The basic intuition behind sampling for survey research has long rested on the idea of simple random sampling (SRS). The process behind SRS is straightforward: the researcher has a complete listing of the population, and then using some type of randomization device selects a subset of observations from that population list for the survey sample. If the list is accurate and complete, and the researcher has has sufficient resources to contact and interview every observation on that list, then this methodology will typically produce reliable survey results.

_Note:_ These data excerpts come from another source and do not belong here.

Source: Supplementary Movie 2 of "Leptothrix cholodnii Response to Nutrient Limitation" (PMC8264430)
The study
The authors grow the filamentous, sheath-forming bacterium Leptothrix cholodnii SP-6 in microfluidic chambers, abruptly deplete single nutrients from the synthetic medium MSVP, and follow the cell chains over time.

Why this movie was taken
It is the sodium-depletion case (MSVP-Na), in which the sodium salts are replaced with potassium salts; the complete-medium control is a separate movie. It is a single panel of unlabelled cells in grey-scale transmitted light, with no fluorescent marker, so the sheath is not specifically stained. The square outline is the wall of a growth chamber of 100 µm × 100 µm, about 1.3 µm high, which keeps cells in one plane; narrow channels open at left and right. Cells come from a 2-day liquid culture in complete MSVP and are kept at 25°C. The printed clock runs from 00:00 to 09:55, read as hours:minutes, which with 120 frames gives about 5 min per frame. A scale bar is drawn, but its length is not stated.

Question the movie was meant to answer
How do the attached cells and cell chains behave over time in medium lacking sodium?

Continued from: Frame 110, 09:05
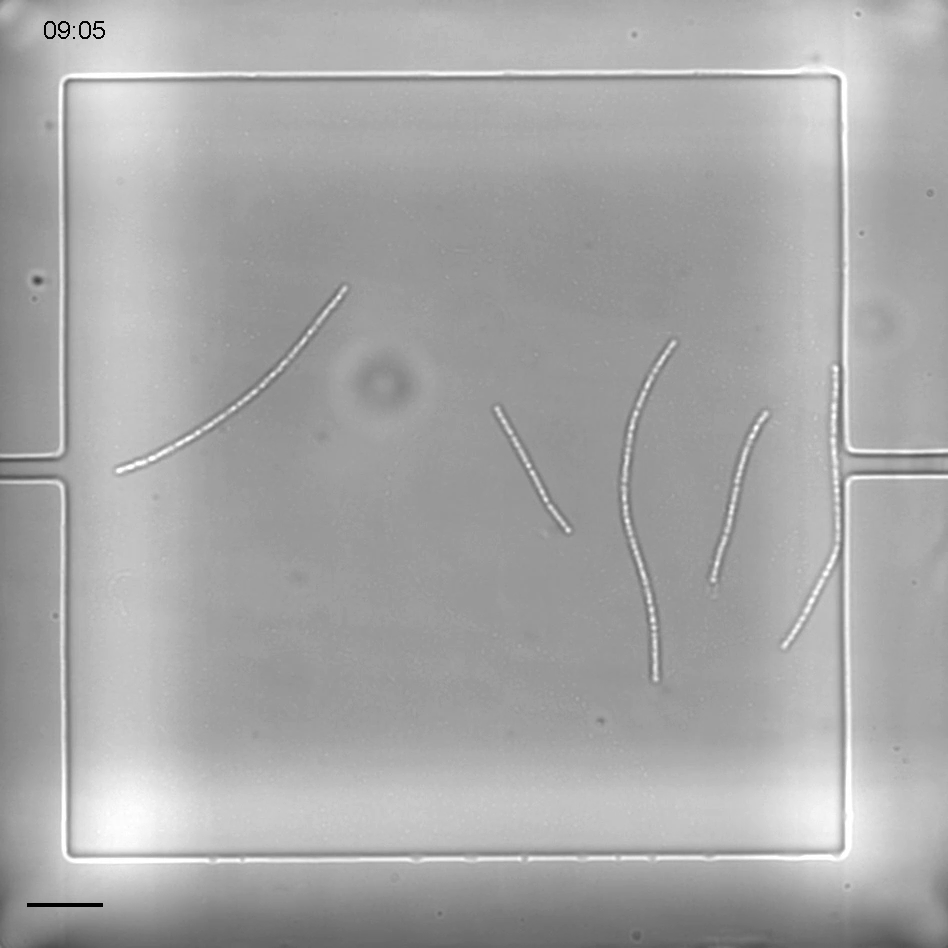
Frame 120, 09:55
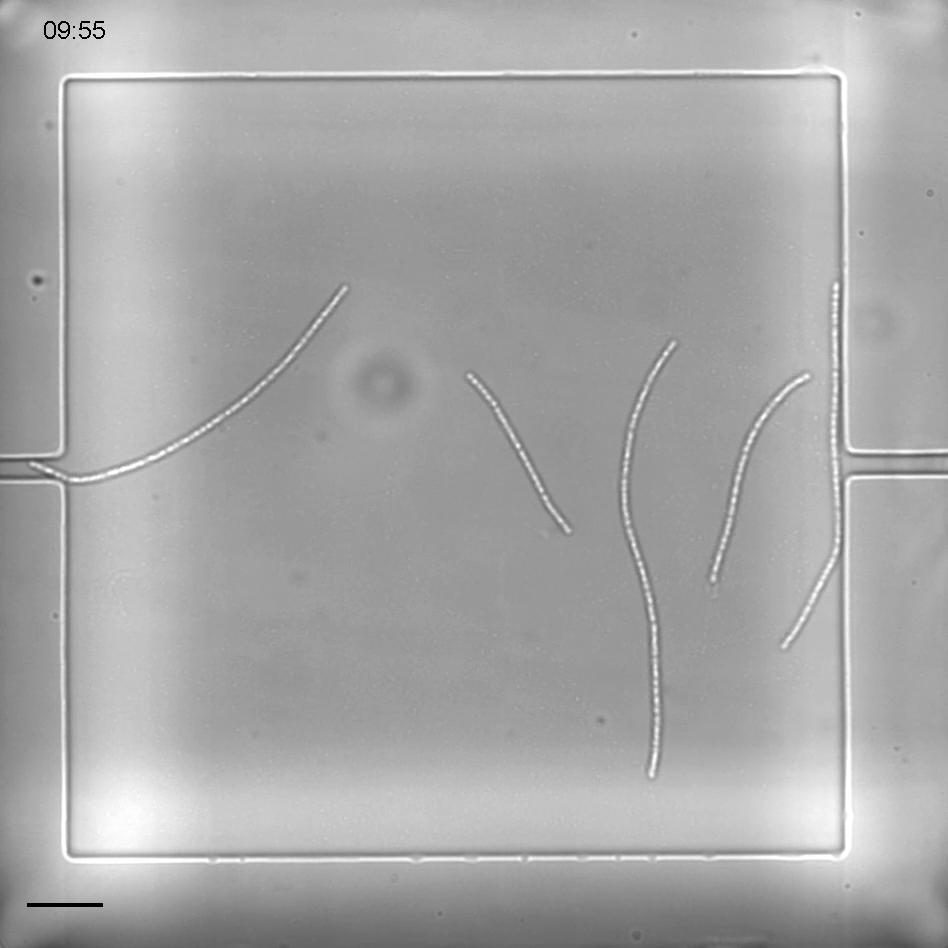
All five chains keep growing without external sodium right to the end. In 50 minutes each lengthens by roughly 27–31%, doubling in about 2.1–2.4 hours: the far and curved chains add about 12 µm, the wall-side chain around 11 µm, the short one 7 µm and the central one 5.5 µm. The lag differences have gone and no slowdown appears, so the requirement is probably low or met by trace sodium; any modest effect needs the complete-medium control.

The far chain's tip reaches the lip of the channel mouth at 09:35, is deflected around it by 09:40 and enters by some 4 µm. Like the wall-side chain, it is steered by the contact it meets rather than stalled.

Older curves in the central, curved and short chains stay put while their tips advance, which strengthens the idea that secreted fibrils or sheath hold the path. The short chain's end no longer slips, and its vacated remnant stays where it was, so that material is fixed to the surface independently of the cells. No chain visibly breaks or detaches.

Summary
*Leptothrix cholodnii* grows as chains of rods that stay joined end to end, so each chain lengthens by growth of its cells. Without external sodium, the five short rods or chains mostly grew slowly at first. The shortest pivoted and slid mainly within the first half hour, then held and led the growth. Growth rose at different times: the leaders were speeding up by 03:25, and all five were clearly growing by 05:00. By 09:05 their relative rates had converged, with doubling in about 2–2.5 hours, which fits staggered recovery from the older culture. From 00:00 to 09:55 they grew from roughly 3.5–9 µm to 24–57 µm, about six- to fourteen-fold.

Each chain advanced mainly at one end, probably through uneven adhesion by secreted fibrils. Four kept the other end nearly fixed. The short chain's anchored end slipped about 1.5 µm forward between about 06:45 and 08:40, leaving a faint remnant. The wall-side chain met the wall by 06:25 and slid along it; the far chain entered a channel at about 09:40. No chain visibly broke.

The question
This movie answers the question partly. In medium lacking sodium, the cells remain attached, chained and growing for ten hours, with no late slowdown; frames 00:00, 04:15, 06:30 and 09:55 show this. The late doubling time, while length rises six- to fourteen-fold, makes internal carry-over an unlikely sodium supply, so the requirement is probably low. Trace sodium, or relief by the extra potassium, cannot be excluded. In the separate complete-medium movie, one end again leads, and the better-attached chain later doubles in about 2.3 hours, so late growth here looks normal. Both chains there already doubled every 2–3.5 hours between hours one and three; here the five took about three to six hours to reach that. Lack of sodium may therefore lengthen the lag, but two control chains from one chamber cannot separate this from differences in the starting cells. Unstained images cannot show septa, adhesive fibrils or sheath composition, so a hidden effect on the sheath is possible.

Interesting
1. Older bends stay put while tips advance (06:30 against 09:55). Beads travel through these curves, faster the nearer they lie to the tip, so cells all along the chain grow and slide along a fixed path, perhaps inside a sheath or fibril track stuck to the surface. The stable path and sliding are clear; the cause is uncertain. Stain the sheath with a lectin and compare a sheathless mutant.

2. One end stays nearly anchored for hours while the other advances, and the two control chains show the same asymmetry. Older poles may carry more fibrils, or the first contact may simply persist. I am confident of the asymmetry, not its cause. Track pole age and image fibrils during attachment.

3. The short chain's anchored end slides forward with its end bead intact, leaving a straight-sided remnant that stays in place. The cells probably crept out of their own sheath rather than lysing; what moved them, such as drag on the growing part, is unknown. The slide is clear, but it is one event and the remnant is unidentified. Use a membrane-integrity dye with a sheath stain, and count such slips with and without sodium.

But in today’s world, many complications arise that render SRS impossible or overly costly to implement. For example, many of the customer lists that businesses and organizations maintain are incomplete: a list might only have telephone numbers or email addresses for a fraction of those customers on the list because many may not be willing to provide their contact information. If the customers who do not give their phone numbers or email addresses are indeed different from those who do (they are older, or wealthier, for example) that means that the list with contact information is biased.
One way to resolve the biased list problem is to send that list to a firm that specializes in the augmentation or appending of contact information; while that may produce a complete list, such an approach can be costly and may not be as accurate as needed for the subsequent survey problem.
Our team has developed sampling approaches that can be used for situations like these. We also have expertise dealing with problems that can arise during sampling or survey implementation, like significant compliance or non-response problems. The Pivotal Targeting team has substantial experience working with complex survey designs, especially those that include experimental treatments embedded within the survey.